Records from a data collection
******************************

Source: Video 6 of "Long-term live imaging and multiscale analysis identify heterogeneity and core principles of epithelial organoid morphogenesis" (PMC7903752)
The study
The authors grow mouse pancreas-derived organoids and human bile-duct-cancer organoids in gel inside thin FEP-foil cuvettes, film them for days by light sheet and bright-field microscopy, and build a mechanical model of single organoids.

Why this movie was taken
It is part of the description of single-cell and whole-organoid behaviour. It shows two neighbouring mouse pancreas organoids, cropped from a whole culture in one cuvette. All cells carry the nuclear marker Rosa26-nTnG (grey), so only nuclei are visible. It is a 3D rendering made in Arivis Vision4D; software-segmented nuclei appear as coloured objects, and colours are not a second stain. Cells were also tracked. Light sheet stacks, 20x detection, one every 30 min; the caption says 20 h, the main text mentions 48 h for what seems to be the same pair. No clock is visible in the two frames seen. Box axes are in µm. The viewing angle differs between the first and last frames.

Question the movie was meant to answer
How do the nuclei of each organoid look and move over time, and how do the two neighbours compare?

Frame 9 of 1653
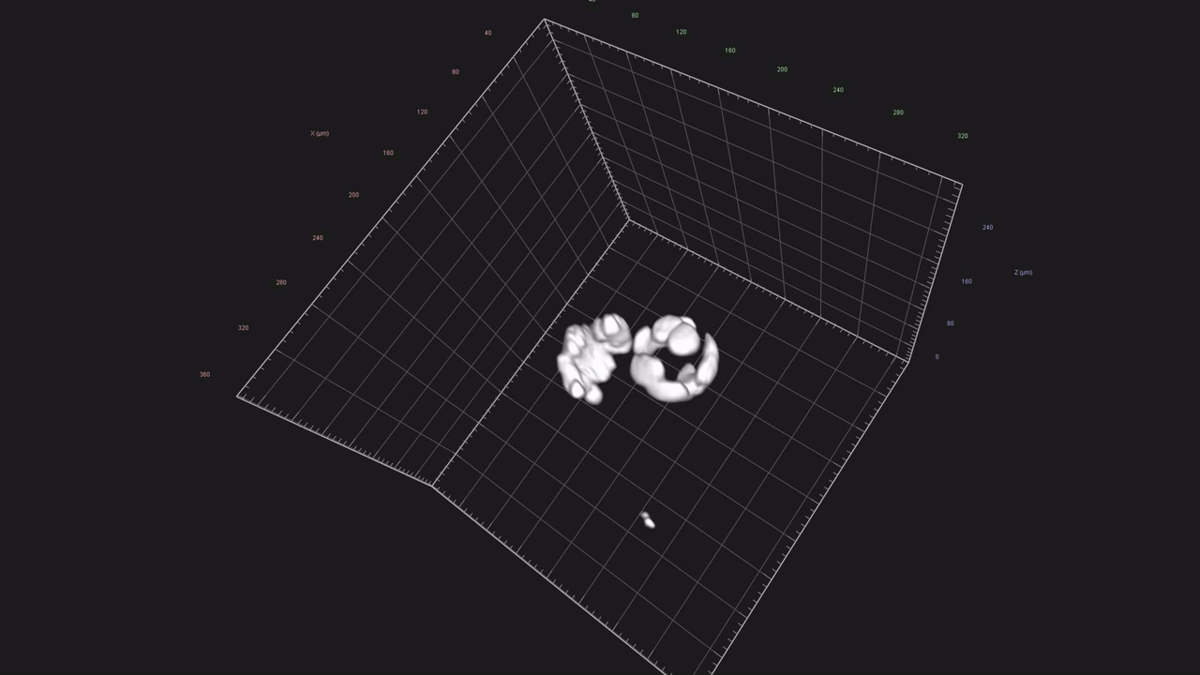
Each organoid is a small closed epithelium, probably grown from duct-like pancreas cells. In such organoids, a single cell layer generally faces the gel with its basal side and a fluid-filled lumen with its apical side. Ion transport draws water into the lumen, whose pressure stretches the wall, while cell division adds area and cell-cell junctions keep the sphere sealed. Rosa26-nTnG marks only the nuclei, so cell borders and the lumen must be inferred from nuclear positions. Following those nuclei over hours can show division, loss, rearrangement or rotation of the epithelium, and whether neighbours sharing one gel behave alike.

At the start both organoids are small, roughly 65-80 µm across once the perspective of the box is allowed for, and nearly touching. One already seems to be organised around a cavity: its nuclei form a shell about a nucleus-free centre, some rounded, others curved and elongated along the wall, as expected if that wall is thin or stretched. The other's nuclei are packed into an irregular cluster with no clear central space; it may be less inflated or folded, though viewing angle could hide a lumen. The tiny separate pair of labelled bodies is probably nuclear remnants from dead cells.

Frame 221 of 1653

******************************

*WORK TO BE COMPLETED*: In the records above, find the line that contains "Why this movie was taken" and repeat exactly that line and all lines after it to the end. Do not include pictures.

*SOLUTION BELOW*:
Why this movie was taken
It is part of the description of single-cell and whole-organoid behaviour. It shows two neighbouring mouse pancreas organoids, cropped from a whole culture in one cuvette. All cells carry the nuclear marker Rosa26-nTnG (grey), so only nuclei are visible. It is a 3D rendering made in Arivis Vision4D; software-segmented nuclei appear as coloured objects, and colours are not a second stain. Cells were also tracked. Light sheet stacks, 20x detection, one every 30 min; the caption says 20 h, the main text mentions 48 h for what seems to be the same pair. No clock is visible in the two frames seen. Box axes are in µm. The viewing angle differs between the first and last frames.

Question the movie was meant to answer
How do the nuclei of each organoid look and move over time, and how do the two neighbours compare?

Frame 9 of 1653
Each organoid is a small closed epithelium, probably grown from duct-like pancreas cells. In such organoids, a single cell layer generally faces the gel with its basal side and a fluid-filled lumen with its apical side. Ion transport draws water into the lumen, whose pressure stretches the wall, while cell division adds area and cell-cell junctions keep the sphere sealed. Rosa26-nTnG marks only the nuclei, so cell borders and the lumen must be inferred from nuclear positions. Following those nuclei over hours can show division, loss, rearrangement or rotation of the epithelium, and whether neighbours sharing one gel behave alike.

At the start both organoids are small, roughly 65-80 µm across once the perspective of the box is allowed for, and nearly touching. One already seems to be organised around a cavity: its nuclei form a shell about a nucleus-free centre, some rounded, others curved and elongated along the wall, as expected if that wall is thin or stretched. The other's nuclei are packed into an irregular cluster with no clear central space; it may be less inflated or folded, though viewing angle could hide a lumen. The tiny separate pair of labelled bodies is probably nuclear remnants from dead cells.

Frame 221 of 1653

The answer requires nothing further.